EXERCISE: Among the entries below, retype exactly the lines starting with the one with "Which CA1 cells" and going on through the one with "Frame 174, 58.1 s", but not the pictures.
--- RECORDS PROVIDED ---
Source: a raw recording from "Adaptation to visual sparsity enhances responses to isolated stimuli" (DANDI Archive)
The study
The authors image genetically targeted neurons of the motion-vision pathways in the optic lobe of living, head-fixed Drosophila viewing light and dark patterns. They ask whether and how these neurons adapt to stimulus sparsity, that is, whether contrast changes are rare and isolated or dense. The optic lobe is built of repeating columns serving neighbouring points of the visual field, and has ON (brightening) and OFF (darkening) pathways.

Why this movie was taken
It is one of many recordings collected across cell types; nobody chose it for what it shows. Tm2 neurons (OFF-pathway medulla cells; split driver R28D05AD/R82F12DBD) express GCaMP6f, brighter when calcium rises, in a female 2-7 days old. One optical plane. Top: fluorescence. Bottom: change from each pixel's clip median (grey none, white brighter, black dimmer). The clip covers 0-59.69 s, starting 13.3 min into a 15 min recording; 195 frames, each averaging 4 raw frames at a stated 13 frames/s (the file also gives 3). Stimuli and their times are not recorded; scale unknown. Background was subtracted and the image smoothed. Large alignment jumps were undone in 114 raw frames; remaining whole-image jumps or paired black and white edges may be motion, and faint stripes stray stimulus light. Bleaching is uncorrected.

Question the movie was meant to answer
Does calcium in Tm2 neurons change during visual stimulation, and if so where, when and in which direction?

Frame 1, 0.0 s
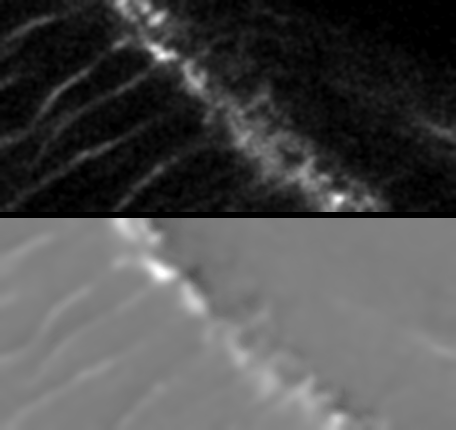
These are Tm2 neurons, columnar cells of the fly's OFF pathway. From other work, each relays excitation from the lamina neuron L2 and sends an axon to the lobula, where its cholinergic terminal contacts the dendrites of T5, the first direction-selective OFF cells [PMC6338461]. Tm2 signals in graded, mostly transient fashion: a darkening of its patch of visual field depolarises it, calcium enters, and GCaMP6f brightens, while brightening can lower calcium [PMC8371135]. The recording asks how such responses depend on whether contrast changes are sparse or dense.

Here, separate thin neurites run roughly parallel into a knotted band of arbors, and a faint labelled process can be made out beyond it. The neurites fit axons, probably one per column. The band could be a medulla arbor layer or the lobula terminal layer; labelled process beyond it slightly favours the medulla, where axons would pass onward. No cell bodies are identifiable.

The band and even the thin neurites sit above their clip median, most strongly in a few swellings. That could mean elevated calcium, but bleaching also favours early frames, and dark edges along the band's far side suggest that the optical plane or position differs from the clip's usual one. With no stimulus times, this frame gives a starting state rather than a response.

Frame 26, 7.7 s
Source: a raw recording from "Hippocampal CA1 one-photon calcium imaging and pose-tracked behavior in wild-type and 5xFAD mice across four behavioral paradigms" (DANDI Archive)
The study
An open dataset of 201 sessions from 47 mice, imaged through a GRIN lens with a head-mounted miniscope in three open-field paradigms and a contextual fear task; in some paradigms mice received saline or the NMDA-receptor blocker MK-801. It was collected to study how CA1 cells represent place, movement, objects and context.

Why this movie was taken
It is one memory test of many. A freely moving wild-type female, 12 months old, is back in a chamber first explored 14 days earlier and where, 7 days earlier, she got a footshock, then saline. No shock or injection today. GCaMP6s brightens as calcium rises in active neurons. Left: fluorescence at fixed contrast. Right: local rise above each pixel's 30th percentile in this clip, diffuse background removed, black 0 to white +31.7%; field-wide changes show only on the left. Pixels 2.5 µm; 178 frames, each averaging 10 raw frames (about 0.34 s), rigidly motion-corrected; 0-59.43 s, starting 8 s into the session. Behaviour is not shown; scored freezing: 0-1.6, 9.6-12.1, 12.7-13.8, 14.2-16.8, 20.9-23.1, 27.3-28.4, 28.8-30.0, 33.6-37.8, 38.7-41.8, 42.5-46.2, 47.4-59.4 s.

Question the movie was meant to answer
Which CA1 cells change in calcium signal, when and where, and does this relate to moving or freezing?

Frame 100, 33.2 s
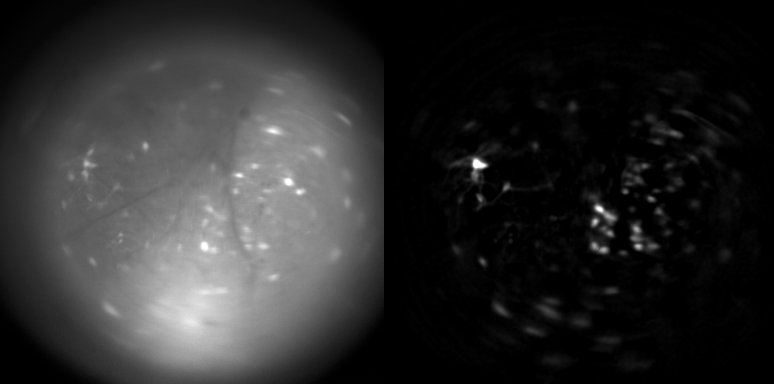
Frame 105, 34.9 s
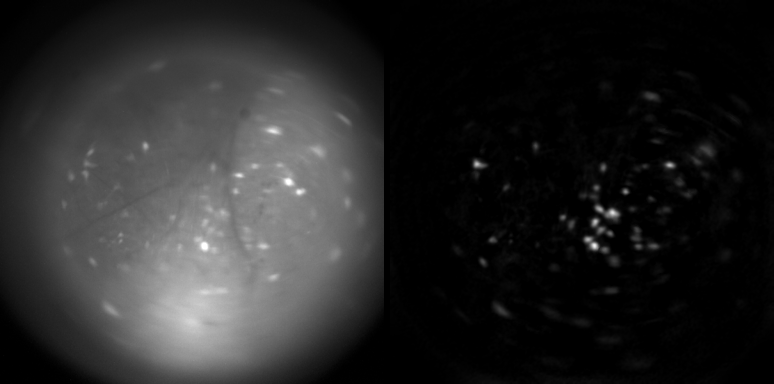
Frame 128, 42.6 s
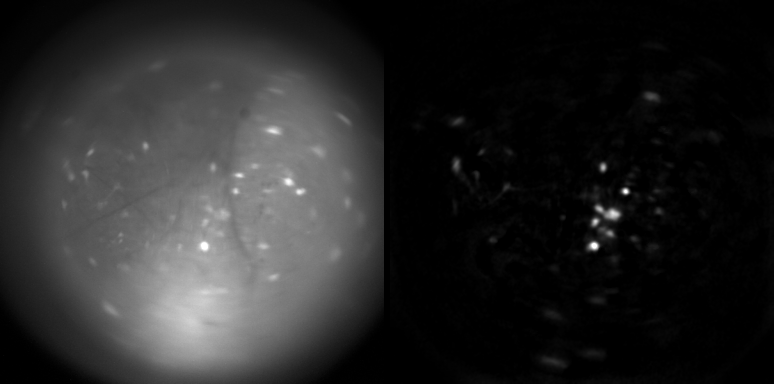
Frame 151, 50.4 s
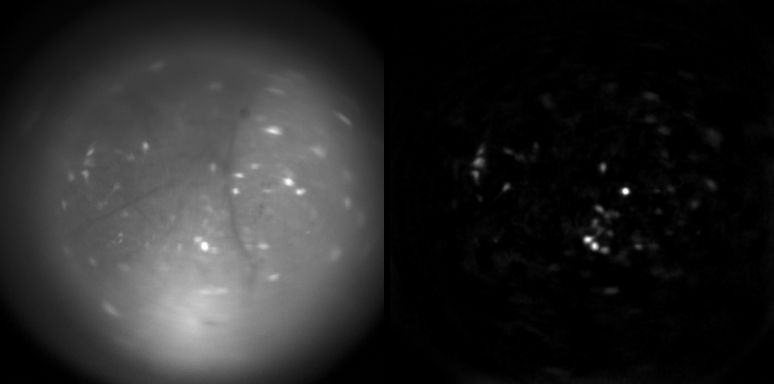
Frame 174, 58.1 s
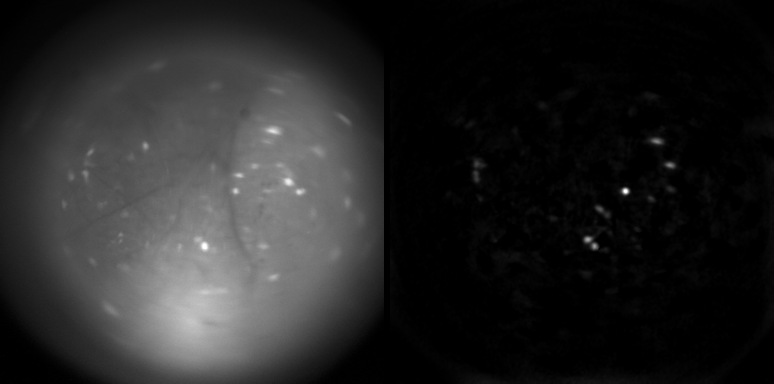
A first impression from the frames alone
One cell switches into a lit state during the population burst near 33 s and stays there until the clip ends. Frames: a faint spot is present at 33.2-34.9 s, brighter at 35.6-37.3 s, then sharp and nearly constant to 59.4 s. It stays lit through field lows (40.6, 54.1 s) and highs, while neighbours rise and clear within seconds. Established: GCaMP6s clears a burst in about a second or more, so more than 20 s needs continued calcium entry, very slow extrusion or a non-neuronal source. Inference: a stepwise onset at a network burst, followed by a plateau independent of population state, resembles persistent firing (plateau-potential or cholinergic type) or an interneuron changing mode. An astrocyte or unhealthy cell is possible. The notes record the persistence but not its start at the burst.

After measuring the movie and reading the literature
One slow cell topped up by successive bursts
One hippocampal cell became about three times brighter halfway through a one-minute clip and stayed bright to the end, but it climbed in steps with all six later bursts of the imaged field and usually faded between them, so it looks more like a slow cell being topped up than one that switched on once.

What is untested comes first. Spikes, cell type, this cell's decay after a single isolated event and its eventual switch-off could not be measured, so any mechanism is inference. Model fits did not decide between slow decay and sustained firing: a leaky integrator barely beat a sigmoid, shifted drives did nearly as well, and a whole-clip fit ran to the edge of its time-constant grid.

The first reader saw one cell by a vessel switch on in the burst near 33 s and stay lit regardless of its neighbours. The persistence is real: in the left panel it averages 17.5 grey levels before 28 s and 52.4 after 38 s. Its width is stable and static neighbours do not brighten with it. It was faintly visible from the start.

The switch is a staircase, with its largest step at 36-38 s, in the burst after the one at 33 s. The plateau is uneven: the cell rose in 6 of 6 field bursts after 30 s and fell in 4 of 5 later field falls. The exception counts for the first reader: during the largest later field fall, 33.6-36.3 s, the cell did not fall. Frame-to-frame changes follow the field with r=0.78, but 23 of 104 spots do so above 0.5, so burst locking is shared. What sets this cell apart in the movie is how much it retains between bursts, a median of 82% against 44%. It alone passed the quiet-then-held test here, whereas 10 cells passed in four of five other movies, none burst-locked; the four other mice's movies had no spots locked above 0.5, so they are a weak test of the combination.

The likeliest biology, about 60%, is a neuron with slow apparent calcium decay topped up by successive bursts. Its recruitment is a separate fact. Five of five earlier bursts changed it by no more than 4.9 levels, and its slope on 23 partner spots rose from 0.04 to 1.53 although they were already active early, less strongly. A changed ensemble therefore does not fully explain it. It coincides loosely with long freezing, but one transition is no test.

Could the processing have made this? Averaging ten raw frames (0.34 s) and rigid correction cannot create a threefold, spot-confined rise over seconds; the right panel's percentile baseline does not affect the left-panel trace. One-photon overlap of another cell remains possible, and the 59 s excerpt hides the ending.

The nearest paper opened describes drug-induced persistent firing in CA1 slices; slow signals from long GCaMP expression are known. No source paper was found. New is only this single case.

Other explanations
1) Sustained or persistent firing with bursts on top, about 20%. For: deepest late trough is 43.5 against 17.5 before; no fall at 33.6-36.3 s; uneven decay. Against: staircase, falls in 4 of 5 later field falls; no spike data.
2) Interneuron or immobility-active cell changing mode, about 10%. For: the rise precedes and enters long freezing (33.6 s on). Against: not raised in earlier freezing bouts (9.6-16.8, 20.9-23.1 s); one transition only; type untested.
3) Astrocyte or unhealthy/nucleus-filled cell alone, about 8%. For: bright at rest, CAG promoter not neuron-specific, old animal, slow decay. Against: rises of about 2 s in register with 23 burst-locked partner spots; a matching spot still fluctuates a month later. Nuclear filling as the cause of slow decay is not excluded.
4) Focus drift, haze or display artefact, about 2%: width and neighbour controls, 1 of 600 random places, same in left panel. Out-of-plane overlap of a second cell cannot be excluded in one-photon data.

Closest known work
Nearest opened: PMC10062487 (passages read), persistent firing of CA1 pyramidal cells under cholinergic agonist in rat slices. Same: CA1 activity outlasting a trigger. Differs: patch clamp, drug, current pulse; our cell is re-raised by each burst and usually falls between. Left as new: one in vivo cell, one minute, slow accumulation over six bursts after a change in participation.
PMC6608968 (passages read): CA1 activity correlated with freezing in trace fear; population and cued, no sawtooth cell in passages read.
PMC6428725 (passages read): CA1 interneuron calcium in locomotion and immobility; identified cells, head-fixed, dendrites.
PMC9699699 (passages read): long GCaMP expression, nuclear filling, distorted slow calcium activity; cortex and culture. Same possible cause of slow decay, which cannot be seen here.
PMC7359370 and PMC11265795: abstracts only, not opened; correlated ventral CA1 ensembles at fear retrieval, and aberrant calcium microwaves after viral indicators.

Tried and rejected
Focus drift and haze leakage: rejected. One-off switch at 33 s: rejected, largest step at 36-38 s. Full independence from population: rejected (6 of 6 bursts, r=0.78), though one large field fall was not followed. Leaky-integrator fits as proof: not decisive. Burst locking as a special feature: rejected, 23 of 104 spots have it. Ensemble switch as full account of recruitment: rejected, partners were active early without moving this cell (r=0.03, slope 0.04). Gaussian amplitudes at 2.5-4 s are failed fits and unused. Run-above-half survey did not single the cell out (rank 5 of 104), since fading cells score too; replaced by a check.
---
ANSWER TO THIS TASK:
Which CA1 cells change in calcium signal, when and where, and does this relate to moving or freezing?

Frame 100, 33.2 s
Frame 105, 34.9 s
Frame 128, 42.6 s
Frame 151, 50.4 s
Frame 174, 58.1 s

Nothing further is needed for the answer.